Этому свободному мыслителю никогда не приходило в голову искать спутников, последователей и учеников; его счастье в том, чтобы созерцать и созерцать всё глубже, думать и думать всё яснее.

Как всякая простая человеческая радость, радость его мышления щедра и общительна.

                                                                            из книги Стефана Цвейга - «Три певца своей жизни: Казанова, Стендаль, Толстой»
___________________________________________________________________________________________________________________________________________________________

(1) "je ne blame, ni approuve, j'observe" -  Я не порицаю, не одобряю, а только наблюдаю (франц.). Примечание редактора.

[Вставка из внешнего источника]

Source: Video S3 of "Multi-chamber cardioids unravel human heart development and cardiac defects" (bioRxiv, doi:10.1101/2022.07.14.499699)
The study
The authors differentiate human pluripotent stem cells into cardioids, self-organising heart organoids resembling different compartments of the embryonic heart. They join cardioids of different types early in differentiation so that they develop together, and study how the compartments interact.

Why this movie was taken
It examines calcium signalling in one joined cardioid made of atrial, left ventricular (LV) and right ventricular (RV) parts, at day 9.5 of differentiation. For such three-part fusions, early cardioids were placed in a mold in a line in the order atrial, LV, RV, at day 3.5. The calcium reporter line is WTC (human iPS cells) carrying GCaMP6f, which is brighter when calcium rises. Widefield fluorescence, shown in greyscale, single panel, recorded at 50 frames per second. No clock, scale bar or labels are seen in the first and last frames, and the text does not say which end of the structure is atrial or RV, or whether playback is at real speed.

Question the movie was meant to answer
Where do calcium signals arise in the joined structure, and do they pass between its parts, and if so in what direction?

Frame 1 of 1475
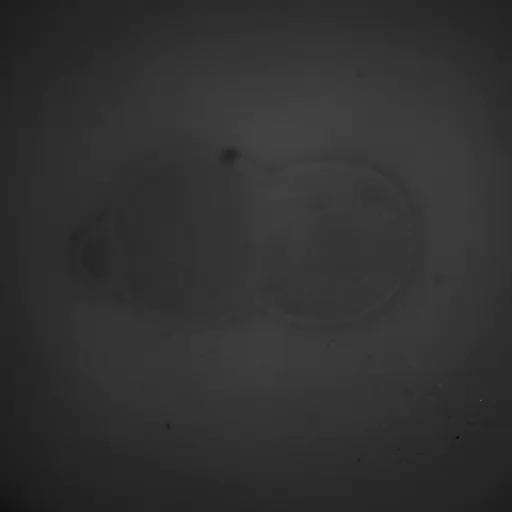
The cardioid is a line of three heart-like tissues, atrial, LV and RV, joined at day 3.5 and now, at day 9.5, grown together. In cardiomyocytes generally, an action potential opens L-type calcium channels, the entering calcium triggers release from the sarcoplasmic reticulum through ryanodine receptors, and SERCA and the sodium-calcium exchanger then clear it. Gap junctions carry the depolarisation from cell to cell, so one spontaneously firing region can pace the rest. In the embryonic heart, the inflow/atrial side normally leads. GCaMP6f reports the calcium rise that follows excitation, so the order in which the parts brighten will show where beats start and whether they cross the junctions.

At this moment the tissue appears to be between beats: GCaMP6f is near baseline throughout, no brighter than its surroundings, with no active region or wavefront. Calcium is therefore probably at its resting level, although a single frame cannot exclude weak activity. The cardioid's outline shows a small cap at one end, a broad, dark middle body and a rounded lobe with a distinct rim, probably a wall around a cavity, at the other. If these are the three parts, the middle body should be LV, but shape alone cannot tell which end is atrial.

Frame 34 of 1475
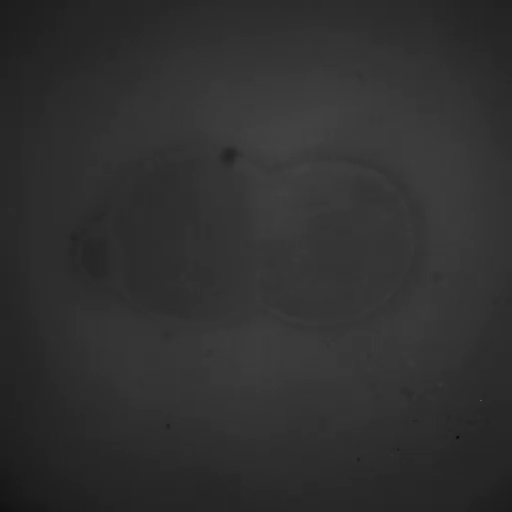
The cardioid stays in its resting phase: none of its parts fires over these 33 frames, about 0.66 s if every movie frame is one camera frame at 50 per second. GCaMP6f remains at baseline in the small cap, the middle body and the rounded lobe, with no spot brightening first and no front crossing the junctions; the faint shifts in texture are no larger than compression flicker. The outline and the notch between the two large lobes also hold still, so there is no sign of contraction.

In cardiomyocytes at this stage, a calcium transient usually lasts several hundred milliseconds, so a strong, tissue-wide beat would be hard to miss here. The quiet supports the earlier reading of a pause between beats. Underneath, SERCA and the sodium-calcium exchanger are probably holding cytosolic calcium low while any pacemaker cells drift slowly toward threshold, a voltage change GCaMP6f would not report. Where beats start is still open.

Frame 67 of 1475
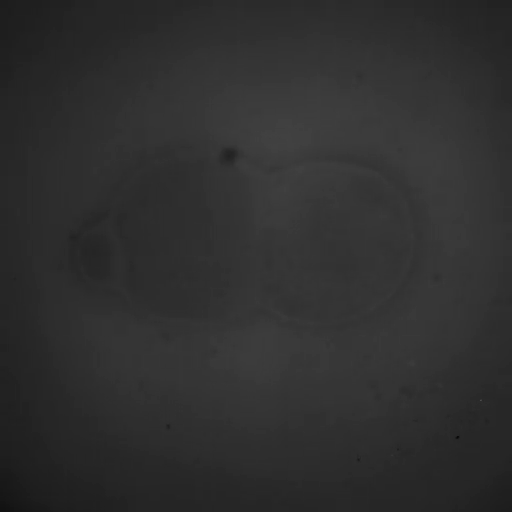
The cardioid is still at rest: none of its three parts fires in this interval, which extends the quiet to about 1.3 s from the start if each movie frame is one camera frame. GCaMP6f stays near baseline in the cap, the middle body and the rounded lobe, with no rise in any of them and no front crossing a junction. The border between cap and middle body looks slightly crisper, but the cap's interior does not brighten, so this is more likely compression than a local calcium signal. The outline and the notch also hold still, giving no sign of a contraction.

A pause this long means that any pacemaker here is firing more slowly than about once per 1.3 s, or irregularly, which is plausible for young human cardiomyocytes. Pacemaker cells may still be depolarising below threshold. Weak or out-of-focus activity could be missed, and the origin of the beat remains unknown.

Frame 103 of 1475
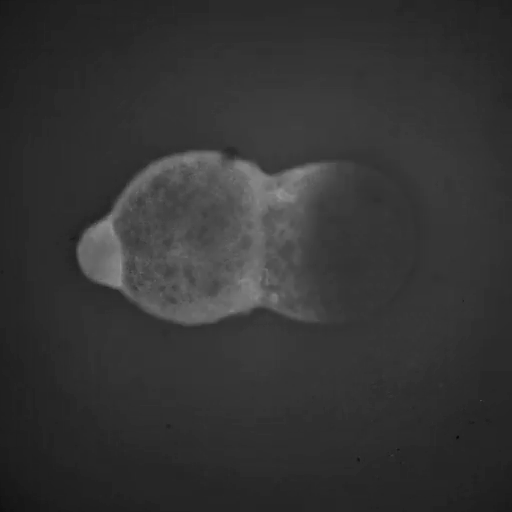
The cardioid fires its first beat of the movie: excitation starts in the small cap and passes through the middle body into the rounded lobe, so both junctions conduct. GCaMP6f is still at baseline at frame 91. At frame 94 only the cap has risen, and within it the side next to the middle body, toward one flank, leads while its outer tip is still dark. By frame 97 the cap is bright throughout and the adjoining wall of the middle body is starting to rise. By frame 103 the middle body is lit throughout, and a front stands partway across the lobe, whose far side is still at rest.

Crossing most of a chamber in about six frames (0.12 s if each movie frame is one camera frame) is too fast for diffusing calcium. The front most likely marks an action potential spreading through gap junctions, with each cell then releasing its own calcium. The leading site probably lies near the pacemaker cells, although one deeper in the cap or at its border would look similar. The cap is therefore probably the atrial part, with LV in the middle and RV at the far end, which fits the order of assembly. In paired chick embryonic heart fragments, the atrial piece paced the ventricular one in every synchronised pair [PMC7552607]. The movie does not label the parts. No clear contraction is visible yet.

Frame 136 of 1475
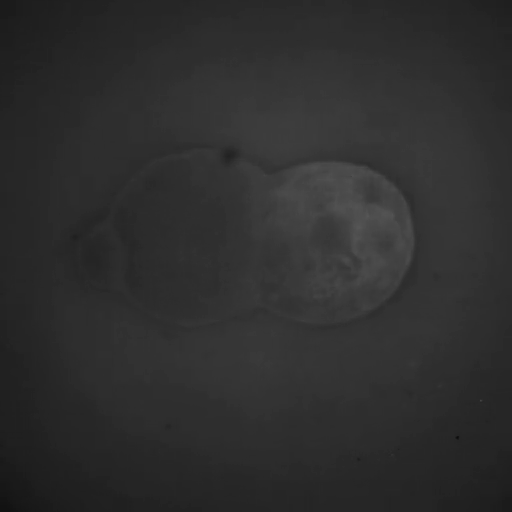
The beat runs to completion in one direction, and calcium then falls in the order it rose: cap, middle body, lobe. The front has reached the lobe's far wall by frame 109, and GCaMP6f in the lobe is strongest around frames 112–118, while the cap is already fading. The cap and middle body are near baseline by frame 127; the lobe, last to fire, still glows faintly now, mostly away from the junction. Nothing re-enters the recovered parts.

Each region's calcium probably falls as SERCA and the sodium-calcium exchanger clear it. The cap's signal lasts about 0.6 s and the lobe's about 0.7 s; at half height the local widths are about 0.28 s in the cap, 0.31 s in the middle body and 0.36 s in the lobe. That is consistent with the shorter action potentials of human iPSC-derived atrial cells [PMC13105401] but not proof of identity. The lobe's greater brightness could reflect more cardiomyocytes or reporter rather than more calcium. Its dim patches suggest several hollows or non-muscle regions, rather than the single cavity proposed earlier. An internal fold in the lobe changes shape as calcium falls, probably through contraction and relaxation, but the outline shifts by only about 1–2%.

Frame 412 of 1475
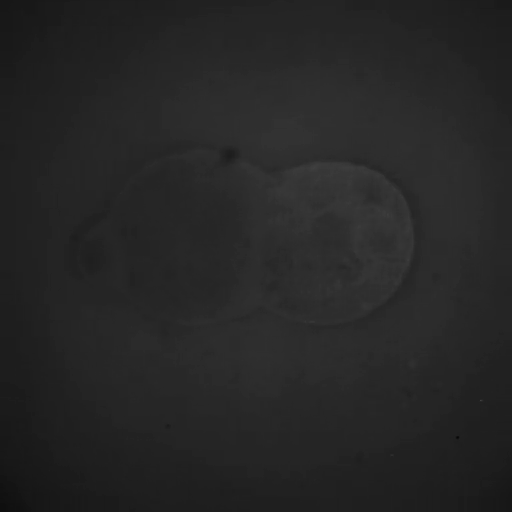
The cardioid keeps a slow rhythm, about 135 frames per cycle (roughly 2.7 s, or 22 beats per minute, if each movie frame is one camera frame). Two full beats pass here, and both begin in the cap: at frame 229 and again at frame 364 GCaMP6f has risen there alone, on the side next to the middle body, while the middle body and lobe are still at rest. All three parts are at baseline from about frame 294 to 361, so the opening quiet was probably an ordinary pause.

The second of these beats excites every part by about frame 379. By 395 calcium has largely fallen in the cap and middle body but stays high in the lobe, which retains a trace at 412. This repeats both the firing order and the recovery order of the first beat, so the cap's lead was not a single chance event.

One dominant pacemaker, probably in the cap, likely drives the rest through gap junctions. No part fires separately in the pauses. The lobe's slower recovery could reflect longer action potentials, slower calcium clearance or later activation.

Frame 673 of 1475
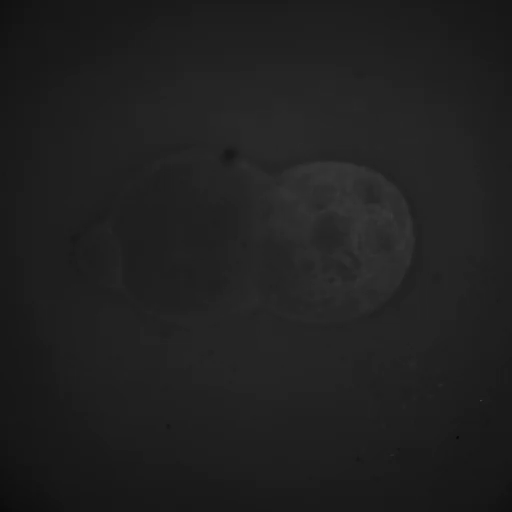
The cardioid fires two more beats, both conducted from cap through middle body to lobe without a visible block. At frame 496 GCaMP6f is high in the cap and only beginning along the adjoining wall of the middle body; at 625 the next beat appears as a small patch in the cap, on the same side next to the middle body. At 639 calcium is high in the cap, middle body and near part of the lobe, while the lobe's far side is still dimmer. By 656 the cap and middle body have nearly recovered, and the lobe's far half has become relatively brighter than the tissue beside the junction. That reversal argues for a travelling front rather than unequal reporter content.

Beats keep starting from the same place, which points to one stable pacemaker region rather than competing ones. The last two cycles take about 131 frames (2.6 s), slightly faster than the first ones. No part fires on its own in the rest from 555 to 622. The lobe again recovers last, retaining a trace of signal at 673, so the regional difference is reproducible, though its cause remains open.

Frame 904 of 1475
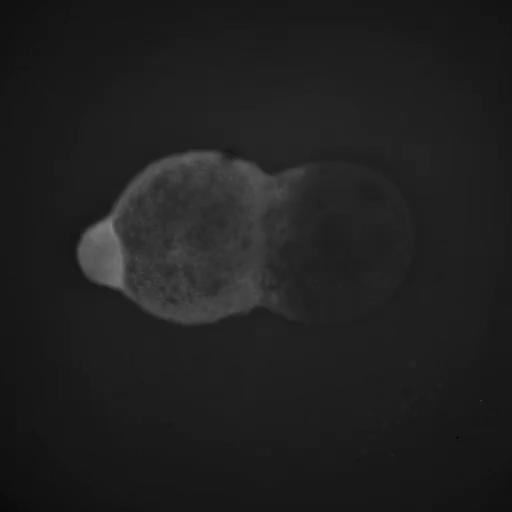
The cardioid fires one complete beat and begins the next, and both take the same route from cap through middle body into the lobe. GCaMP6f rises in the cap first each time, at frames 760 and 898, while the other two parts are at rest or nearly so. At frame 769 it is high in the cap and middle body, while the front has entered only the lobe's near side. By 786 the lobe is bright throughout and the cap and middle body are recovering. Frame 904 catches the next wave just inside the lobe, slightly less advanced.

The period is now about 137 frames (2.7 s if each movie frame is one camera frame), close to that of the earlier beats. The far lobe is at rest when the wave arrives, and no part fires separately in the pause from 820 to 887, so the lobe appears to be driven rather than pacing itself.

The front enters across most of the lobe's width, roughly parallel to the junction. Cardiomyocytes are therefore probably coupled along much of this boundary, not through one narrow bridge.

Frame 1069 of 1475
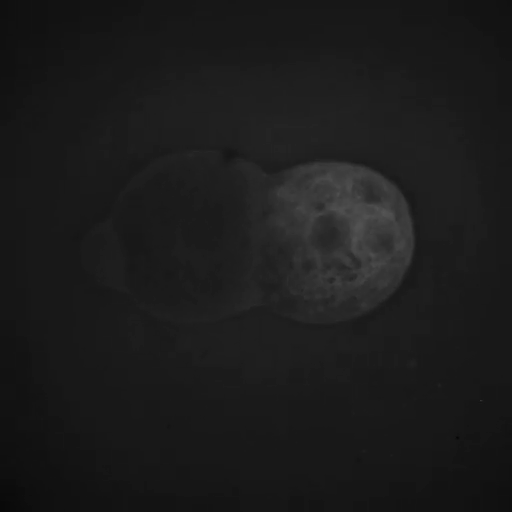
The cardioid completes one beat, rests and fires the next along the same route, so both junctions still conduct. GCaMP6f has fallen almost to baseline in the cap and middle body by frame 931 while the lobe is still bright, and only a trace remains there at 959. No part fires separately in the pause to about 1027. At 1041 the next front is about halfway across the lobe, further than at 904; the period is about 134 frames (2.7 s if each movie frame is one camera frame).

This beat again starts in the cap. A patch beside the middle body brightens first at 1030, and at 1033 the cap is lit with only the nearest wall of the middle body following. The cap is already fading at 1042 while the middle body is near its peak, as expected if the cap fired earlier.

The front at 1041 is curved, reaching further along the lobe's outer walls than through its centre. Excitation probably travels more readily in a muscular wall around the hollows, although widefield projection could exaggerate this.

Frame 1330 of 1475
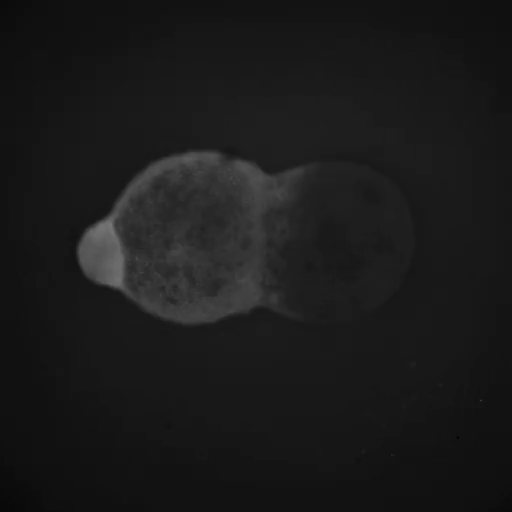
The cardioid's pacing slows while its conduction route stays the same. Two beats start in this interval, at about frames 1174 and 1322, and in both GCaMP6f rises first in the cap beside the middle body. The cycle lengthens to about 144 frames and then 148 (2.9 and 3.0 s if each movie frame is one camera frame): calcium is still at baseline everywhere at 1313, when the earlier rhythm would have had excitation under way. The steady rhythm described earlier therefore does not hold to this point.

The pacemaker cells probably depolarise more slowly toward threshold, through normal variability, cooling or light exposure; the movie cannot say which. The lobe stays silent through the longer pause from 1246 to 1321, so any pacemaker of its own must be slower still.

At 1324 the cap is lit almost alone. At 1330 it is brightest, the middle body is lit and the front has just entered the lobe, again supporting the cap as origin. The front reaches further along both outer edges of the lobe than through its centre, so the curvature seen at 1041 recurs and fits conduction along a muscular wall.

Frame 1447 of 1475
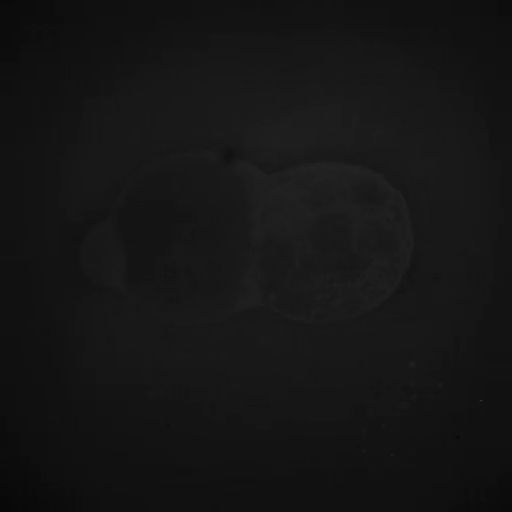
The cardioid completes the beat that had just entered the lobe, then rests without any part firing on its own. By frame 1349 GCaMP6f is high across most of the lobe, while the cap, middle body and the strip of lobe beside the junction have dimmed. Calcium therefore falls in the order the wave arrived. Only a trace remains in the lobe at 1369, and all parts are near baseline from 1389 to 1447.

From wave entry to near-recovery takes the lobe about 0.8 s at real speed, much as in the first beat. The recent slowing has therefore probably lengthened the rest between beats, pointing to the pacemaker's approach to threshold rather than slower conduction or calcium clearance. The present pause cannot test whether it persists, since even the earlier 134-frame rhythm would barely be due.

At its peak, active tissue forms a network around several rounded, dim areas, supporting multiple hollows in the lobe, although non-muscle patches remain possible.

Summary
The cardioid works as one electrically coupled tissue: a slow pacemaker, probably in the small cap, starts each beat, and excitation spreads through the middle body into the rounded lobe. Most likely, action potentials cross gap junctions and each cardiomyocyte then releases its own calcium, which GCaMP6f reports. SERCA and the sodium-calcium exchanger probably clear it.

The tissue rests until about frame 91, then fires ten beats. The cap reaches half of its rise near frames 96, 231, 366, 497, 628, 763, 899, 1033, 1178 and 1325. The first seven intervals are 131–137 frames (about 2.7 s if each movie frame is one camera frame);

(2) "Le coeur se fait moins sentir que comprendre" -  "Сердце скорее позволяет понять себя, чем почувствовать" (франц.). Примечание редактора.

(3) "Il n'y a de surement vrai, que les sensations" -  "Только ощущения наверняка обладают истинностью" (франц.). Примечание редактора.

(4) amour physique, amour - gout - Любовь чувственная, любовь - склонность (франц.). Примечание редактора.

(5) из одного вскользь брошенного им замечания о влиянии расы и среды на художника Тэн - Тэн Ипполит (1828 - 1893) - французский историк и теоретик искусства. Согласно его теории, развитие и характер искусства зависят от расы художника (в биологическом понимании), от эпохи и среды (под средой Тэн понимал географические и климатические условия страны). Примечание редактора.

(6) следуя в этом примеру своих французских предков: Паскаля, Шамфора, Ларошфуко, Вовенарга - Паскаль Блез (1623 - 1662) - великий философ и математик, автор книги "Мысли", представляющей собою, собственно, не сборник афоризмов, а наброски к незаконченной книге. Шамфор Никола - Себастиан - Рок (1741 - 1794) - французский писатель, автор книги "Максимы и мысли, характеры и анекдоты", сатирически изображающей нравы французского общества эпохи "старого режима". Ларошфуко Франсуа де (1613 - 1680) - французский писатель, автор блестящих "Размышлений, или Сентенций и моральных максим". Вовенарг Люк де Клапье (1715 - 1747) французский писатель, друг Вольтера, автор книги "Максимы". Примечание редактора.